Data for this task section start

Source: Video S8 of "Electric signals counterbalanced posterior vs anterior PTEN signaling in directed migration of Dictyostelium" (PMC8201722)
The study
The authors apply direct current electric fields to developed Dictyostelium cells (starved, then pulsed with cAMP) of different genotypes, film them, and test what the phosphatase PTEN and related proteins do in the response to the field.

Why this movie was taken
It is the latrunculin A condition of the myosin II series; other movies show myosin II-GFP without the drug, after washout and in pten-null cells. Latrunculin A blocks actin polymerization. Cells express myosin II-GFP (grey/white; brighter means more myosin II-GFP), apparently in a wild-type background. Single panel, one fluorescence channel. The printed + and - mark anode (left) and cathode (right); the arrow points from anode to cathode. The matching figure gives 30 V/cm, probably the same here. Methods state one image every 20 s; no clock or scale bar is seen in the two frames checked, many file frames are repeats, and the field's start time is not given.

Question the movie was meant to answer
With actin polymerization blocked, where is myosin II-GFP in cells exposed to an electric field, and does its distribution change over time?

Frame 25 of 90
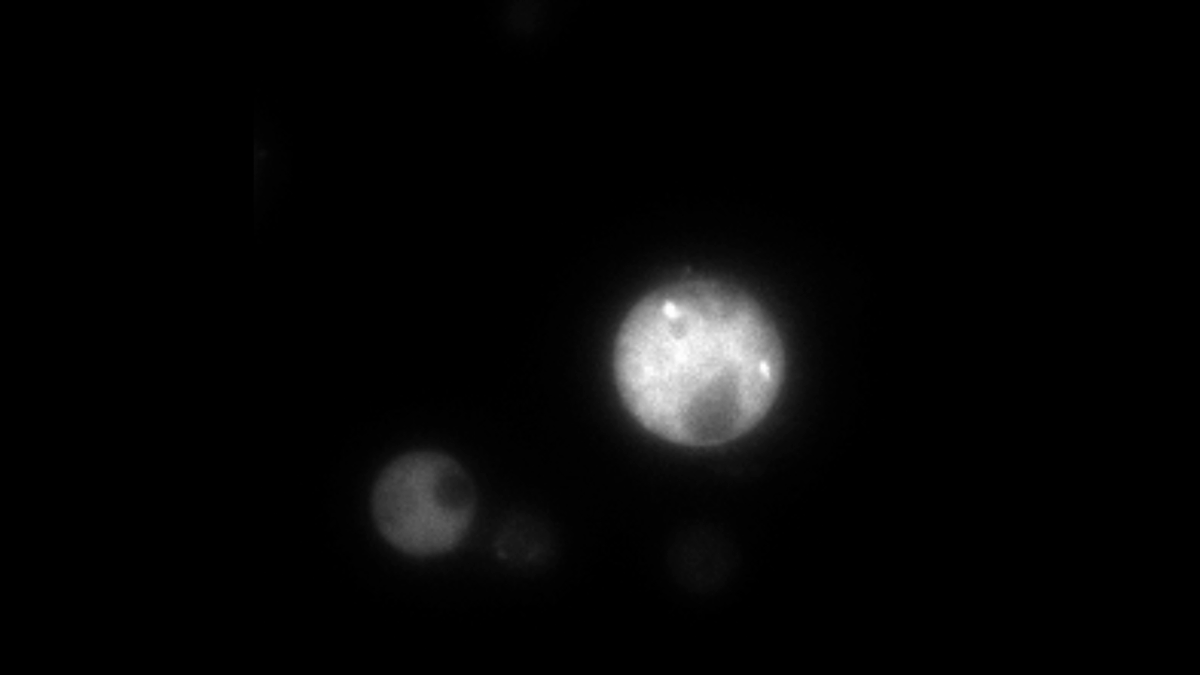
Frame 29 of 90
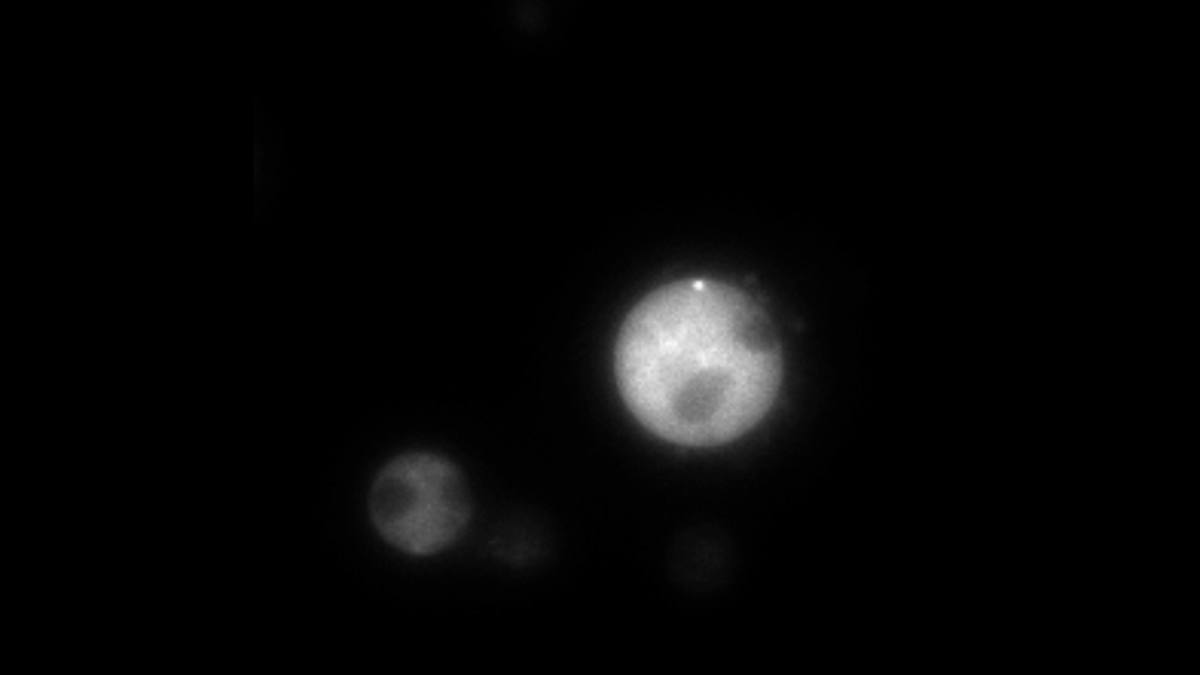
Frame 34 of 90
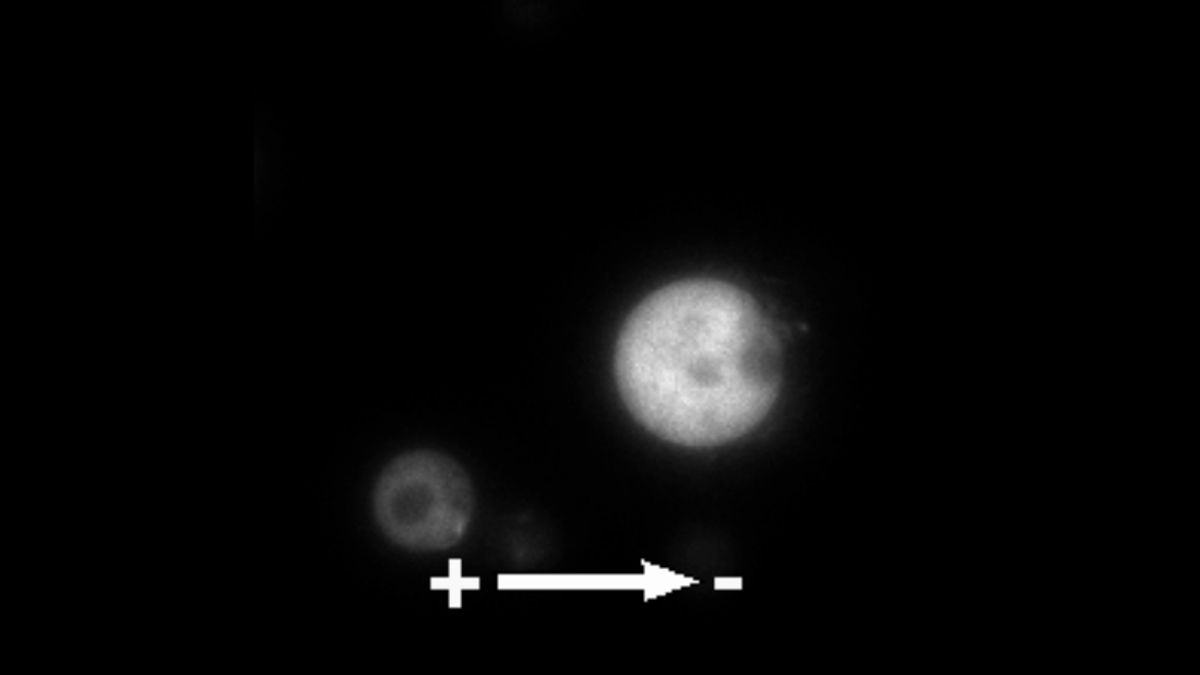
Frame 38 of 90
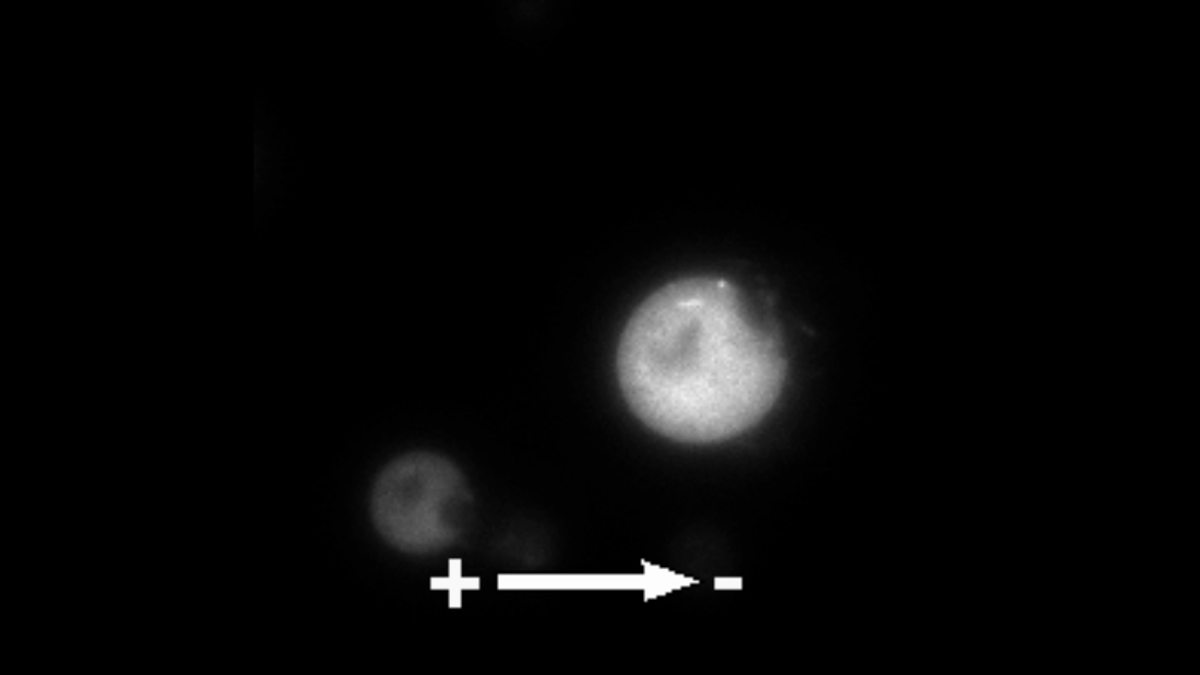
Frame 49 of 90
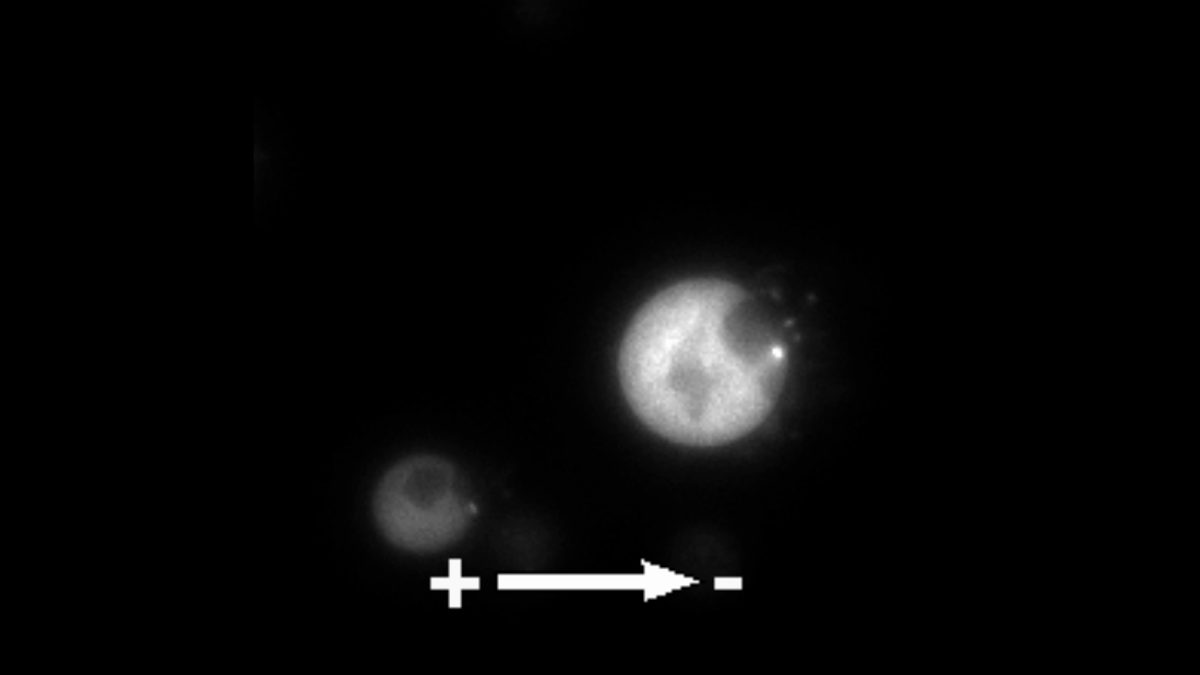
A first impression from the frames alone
Myosin-poor pockets keep reopening on the cathode side of both round, actin-depleted cells. Seen: in both cells, indentations or dim pockets open, refill and reopen, mostly facing the cathode. In the dimmer cell they stay on that side (32, 37-38, 52-56, 75-76, 85) while the probable nucleus moves around inside. In the brighter cell they range from the top to the cathode edge; exceptions are upper anode-facing at 9 and top or slightly anode-side at 75-80. Inference: the cells have lost the usual myosin II rear, yet some axis may remain in the membrane, in membrane-cortex attachment, or in contractile-vacuole position. A physical field effect on a weakened surface is an alternative to signalling. Two cells and no field reversal make the cause weak.

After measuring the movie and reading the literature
Dark pockets gather on cells' cathode-facing side
In two amoebae rounded up by an actin-blocking drug in an electric field, dark pockets lacking the fluorescent motor protein mostly reopen on the half facing the negative electrode, but with no field-off or reversed-field movie of such cells the cause, including chance, is untested.

The tests that would establish a cause, namely LatA cells with the field off or reversed, flow tracers, and a vacuole marker, are absent from the movies I opened and could not be run. What follows is a confirmed location in two cells and an untested cause.

With actin blocked, these Dictyostelium cells become spheres and lose their myosin II-rich rear. Pockets poor in myosin II-GFP nevertheless open, refill and reopen. After removing repeats (39 distinct images), a rim measurement puts them in the cathode half in 25 of 26 images for the dim cell (mean +13 degrees) and 25 of 30 for the bright cell (mean +48 degrees) at frames 20-85. Three calls may be the nucleus; excluding the clear ones gives 25 of 25 and 24 of 29. The first nine images show no cathode bias (5 of 11 deficits). The bright cell's axis is oblique and shifts to the top late on. Serial images are not independent: N is two cells.

Outside the bright cell, particles or threads also lie cathode-side, in 27 of 30 images against 0 of 30 on the anode side. This suggests drag by the field or by ordinary flow on a weakly supported surface, which I prefer at about 40%. Several results go against it. In the PTEN-GFP LatA movie one of three cells agrees, with shallow deficits near noise; one is mixed (13 of 20) and one disagrees (1 of 5). That first cell's external blob moves from anode side (6 of 6) to cathode side (17 of 17), but its dark areas were cathode-side throughout, so the two do not move together. A second cell's late external bumps are anode-side (4 of 4). One PHCrac LatA cell in Figure S1I has its notch on the anode side. Chance persistence in two cells stays at about 35%.

Retained signalling polarity is possible because the paper shows a PIP3 marker staying cathodal in LatA. Yet the nearest known work, PMC9344532, reports contractile vacuoles at the rear even without actin, which predicts the anode side. In the washout movie, apparently the same cells, one cell's dark vacuole is at the anode-side rear after recovery, judged by eye.

The source paper neither mentions nor plots the pockets (Fig. 2-5, S1 and text), and searches found no report. New is only this: cathode-side pockets in two actin-depleted cells in a field.

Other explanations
(1) Chance persistence of one site per cell, about 35%: N = 2 cells sharing a half-plane is not improbable. For: S5 cells disagree (1 clear, 1 mixed, 1 none), slow angular drift. Against: repeated closing and reopening, sometimes two pockets at once (bright 74-76), similar onset. Test needed: many cells, no field; cannot be run here.
(2) Retained signalling polarity, about 20%: a PIP3 marker stays cathodal in LatA (source Fig. 5c, S1). Against: the S1I cell's notch is opposite its PHCrac crescent (1 cell), and contractile vacuoles are reported at the rear even without actin (PMC9344532), which predicts the anode side. Test needed: PHCrac and membrane marker together; not available.
(3) Imaging artefact or local neighbour effect, about 5%: noise and repeated frames rejected; the nucleus explains a few calls (above). A static faint neighbour lies at roughly -31 deg from the dim cell (my estimate from image positions) and could affect that cell only.

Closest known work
Nearest: PMC9344532 (opened at keywords; review): the contractile vacuole goes to the rear, the low side of a cAMP gradient, even in cells lacking an actin cytoskeleton. Same: actin-independent placement on an axis. Left as new: pockets in an electric field, in 2 cells, on the opposite (cathode, normally front) side; vacuole identity unproven.
PMC8201722 (source, opened): PIP3 marker cathodal in LatA. Same: actin-independent axis. Differs: a signalling marker, not pockets.
PMC8942472 (opened at keywords): cortical waves steered to the cathode; cites work on electro-osmosis of surface molecules; the passages returned show no LatA pockets.
Title/abstract only: PMC7262877 (contractile vacuole size in cpnA mutants), PMC9037949 (cortex rupture and blebs), PMC4749172 (electrotaxis of blebbing carcinoma cells); none is about inward pockets in a field.

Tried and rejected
Repeated frames removed. Noise: the same measurement gave few deep deficits in frames 1-18 and found the visible notches. Nucleus: explains dim 27, bright 25, perhaps dim 25 and some early calls; it does not explain images where both bodies are seen. My earlier statement that the nucleus is always shallower, and the 15-30% depth figure, are withdrawn. Blebs: pockets lie inside the fitted circle. S5 as a clean replication: rejected (1 of 3 cells, shallow). BL bump readings near 90 deg in S5 are probably a neighbour's glow; ML's late bumps (4 of 4 anode-side) could be too, but are counted against. S9 as independent: rejected. No p-value: serial images of two cells.

Data for this task section end

Taking the entries above, extract every line from the one bearing "The authors apply" through the one bearing "Frame 49 of 90", exactly, with no pictures.

_The answer_
The authors apply direct current electric fields to developed Dictyostelium cells (starved, then pulsed with cAMP) of different genotypes, film them, and test what the phosphatase PTEN and related proteins do in the response to the field.

Why this movie was taken
It is the latrunculin A condition of the myosin II series; other movies show myosin II-GFP without the drug, after washout and in pten-null cells. Latrunculin A blocks actin polymerization. Cells express myosin II-GFP (grey/white; brighter means more myosin II-GFP), apparently in a wild-type background. Single panel, one fluorescence channel. The printed + and - mark anode (left) and cathode (right); the arrow points from anode to cathode. The matching figure gives 30 V/cm, probably the same here. Methods state one image every 20 s; no clock or scale bar is seen in the two frames checked, many file frames are repeats, and the field's start time is not given.

Question the movie was meant to answer
With actin polymerization blocked, where is myosin II-GFP in cells exposed to an electric field, and does its distribution change over time?

Frame 25 of 90
Frame 29 of 90
Frame 34 of 90
Frame 38 of 90
Frame 49 of 90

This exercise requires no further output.